Барский подходит к кровати и садится на ее край. Упершись локтями в колени, обхватывает голову руками и молчит, не сводя взгляда с моей фотографии, которая стоит на тумбочке. Подарок Ани. Поставила туда, когда я только переехала сюда жить.
Я затрудняюсь понять Демида. В голове столько вопросов... По-хорошему, мне бы выгнать его. Послать к черту. Но я хочу услышать от него, чего он добивается. Хочу получить ответы.

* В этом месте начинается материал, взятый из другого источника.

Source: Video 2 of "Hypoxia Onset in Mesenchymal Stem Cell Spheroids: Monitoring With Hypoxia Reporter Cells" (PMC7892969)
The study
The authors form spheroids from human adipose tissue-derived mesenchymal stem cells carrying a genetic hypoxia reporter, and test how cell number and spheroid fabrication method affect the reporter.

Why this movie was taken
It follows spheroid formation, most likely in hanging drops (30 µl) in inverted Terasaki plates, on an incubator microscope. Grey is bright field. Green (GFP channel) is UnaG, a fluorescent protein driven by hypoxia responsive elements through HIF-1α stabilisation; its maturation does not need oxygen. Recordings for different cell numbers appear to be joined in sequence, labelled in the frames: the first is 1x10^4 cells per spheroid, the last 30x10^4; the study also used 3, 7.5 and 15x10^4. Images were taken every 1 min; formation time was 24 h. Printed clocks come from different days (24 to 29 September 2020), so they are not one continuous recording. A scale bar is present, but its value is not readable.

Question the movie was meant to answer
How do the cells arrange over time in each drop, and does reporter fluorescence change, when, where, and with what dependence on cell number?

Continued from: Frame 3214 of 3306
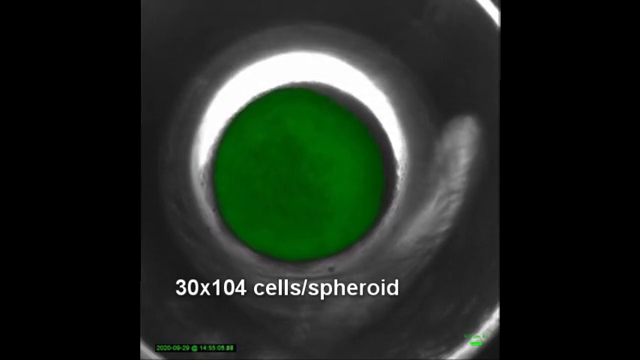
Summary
Mesenchymal stem cells in drops without a firm surface adhere, contract and become compact tissue; higher cell number raises local oxygen demand. With 10,000 cells, separate clumps fused within about 13.5 h, then thickened and tipped, losing about a fifth of their projected area. Larger populations retracted more like linked sheets, curling, turning and rounding, probably through actomyosin tension and tissue surface tension. HIF-1α-driven UnaG should appear where oxygen consumption outpaces diffusion, after a delay for synthesis.

No UnaG was evident with 10,000 or 30,000 cells through about 18 h. With 75,000, it appeared at about 10.8 h (02:04), after most compaction, peaked near 05:04, then faded almost completely by 12:40. With 150,000, it appeared at about 6.4 h (20:03), before rounding, and was still present nearly 16 h later. With 300,000, it appeared at about 2.4 h (21:55), became widespread over the next hour or so and filled most of the tissue by 08:56. It persisted at 14:55, when the tissue was a smooth, nearly round body.

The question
The movie answers this partly. It clearly shows cells gathering into aggregates (frames 1 to 540, 680 to 1219, 1338 to 1723, 2010 to 2593 and 2633 to 3214). It also shows UnaG appearing earlier, over larger areas and for longer with more cells: absent through frames 540 and 1219, transient in frames 1663 to 1981, and lasting in frames 2204 to 2593 and 2707 to 3214. Signal usually began in the interior, leaving a negative outer layer. However, each number is one drop, recorded on different dates, with unknown time before imaging, images about 12 minutes apart and a 3 h gap in the 150,000-cell drop. Bright transmitted light and an apparent display threshold may hide weak signal, and rolling distorts shell width. In another movie of the same paper with the same labelled cell numbers, UnaG appears at roughly 7 to 9 h with 30,000, 75,000 and 150,000 cells alike, and almost none is displayed with 300,000. The trend here therefore may depend on the drop method or the display. A strict dose response or oxygen penetration depth cannot be measured.

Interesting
1. The 75,000-cell spheroid lost UnaG while staying intact (frames 1765 to 1981). Its cells may have lowered respiration or curbed HIF-1α through feedback; photobleaching, bilirubin loss, core death or light absorption are alternatives. In other work, blue light switches UnaG off by oxidising its bilirubin, oxygen speeds this, and fresh bilirubin restores the signal [PMC6959352]. The fading is clear, its cause uncertain. Oxygen microsensors, added bilirubin, viability staining and reduced illumination would help separate these.

2. Tissues changed shape or turned between consecutive images about 11 to 12 minutes apart (frames 433 to 439, 2297 to 2325 and 2725 to 2779). Stored contractile tension may have been released when an attachment gave way, or the tissue may have rolled as its balance changed. I am fairly confident the tissue moved, less so that tension drove it; drop flow could contribute. Blebbistatin, tracer beads and side-view imaging would test this.

3. In the 300,000-cell tissue, UnaG first formed an arc around a negative middle (frames 2719 to 2755) while the tissue was probably turning, and at 14:55 the interior was dimmer than one flank. Folding may set where hypoxia starts, and the core may be too starved to make reporter. The other movie also shows reporting rings around dark centres with 75,000 and 150,000 cells. Confidence is low, because thick tissue hides deep fluorescence. Cleared sections stained for pimonidazole, HIF-1α and cell death would tell.

— Как я здесь оказался, ты узнаешь, когда я свалю отсюда, — выдает он через некоторое время, сидя в той же позе. — А сейчас у меня другие вопросы.
— Как удивительно, — усмехаюсь я. Не могу стоять на месте. Хоть шаги и даются с трудом, но я буквально измеряю комнату ими. — У меня тоже их очень много. Но, думаю, тебе бы к жене своей свалить. И с ней разговаривать, обсуждать любую тему. Ты в доме чужой женщины, с которой нет и не может быть никаких отношений. Никаких связей. Вставай и проваливай вон отсюда, Барский!
Знаю, что не уйдет. По взгляду вижу. И мне крайне необходимо его подколоть. Всего два раза встречались за последние несколько месяцев. В ту ночь, когда узнала о его измене. И второй раз в ресторане. Эта — третья. И, возможно, действительно последняя.
— Уйду, Мелисса, не сомневайся даже. Но нужно обсудить с тобой некоторые темы. Ради твоего же блага. Если будешь послушной девочкой, то расскажу.
— Господи, — шепнув себе под нос, я улыбаюсь сквозь подступающие к глазам слезы.
Девочкой он меня называл давно. Когда у нас все было замечательно и мы очень редко с ним спорили. «Моя девочка», — так звал он меня буквально год назад. А сейчас я для него бывшая жена, он для меня — предатель-муж.
— Ты случайно головой нигде не стукнулся?
— Мелисс, слушай меня внимательно и, пожалуйста, принимай все всерьез, потому что я не шучу. Со своей семьей, кто бы ни был, на связь не выходи. Ни с кем не разговаривай. Ни в коем случае. Они тебя погубят, в болото затянут. Как это пытались сделать несколько лет назад...
— Ты забыл, кажется, — перебиваю его речь. — Забыл, как я из-за тебя ушла из дома, вычеркнув их? Вот как раз несколько лет назад... Я выбрала тебя и свалила, сжав твою руку. Потому что была по уши влюблена. А сейчас... Сейчас у меня, естественно, никого нет. С кем я могу общаться из своих? Да на хрен я им вообще нужна? У каждого своя жизнь. У меня, как видишь, своя, — развожу я руки в стороны. — Демид, хватить мне нервы трепать. Пожалуйста, уйди отсюда. И больше никогда не появляйся, потому что видеть тебя нет ни капли желания!
Еще чуть-чуть — и я сорвусь. Еле держусь, чтобы не наорать. Да, цежу сквозь зубы, но голос не повышаю. Все же восхищаюсь своим терпением и умением держать лицо при необходимости. А как только Барский уйдет, я буду ныть в подушку. Я его не простила, но и не разлюбила. Сердце стучит как ненормальное.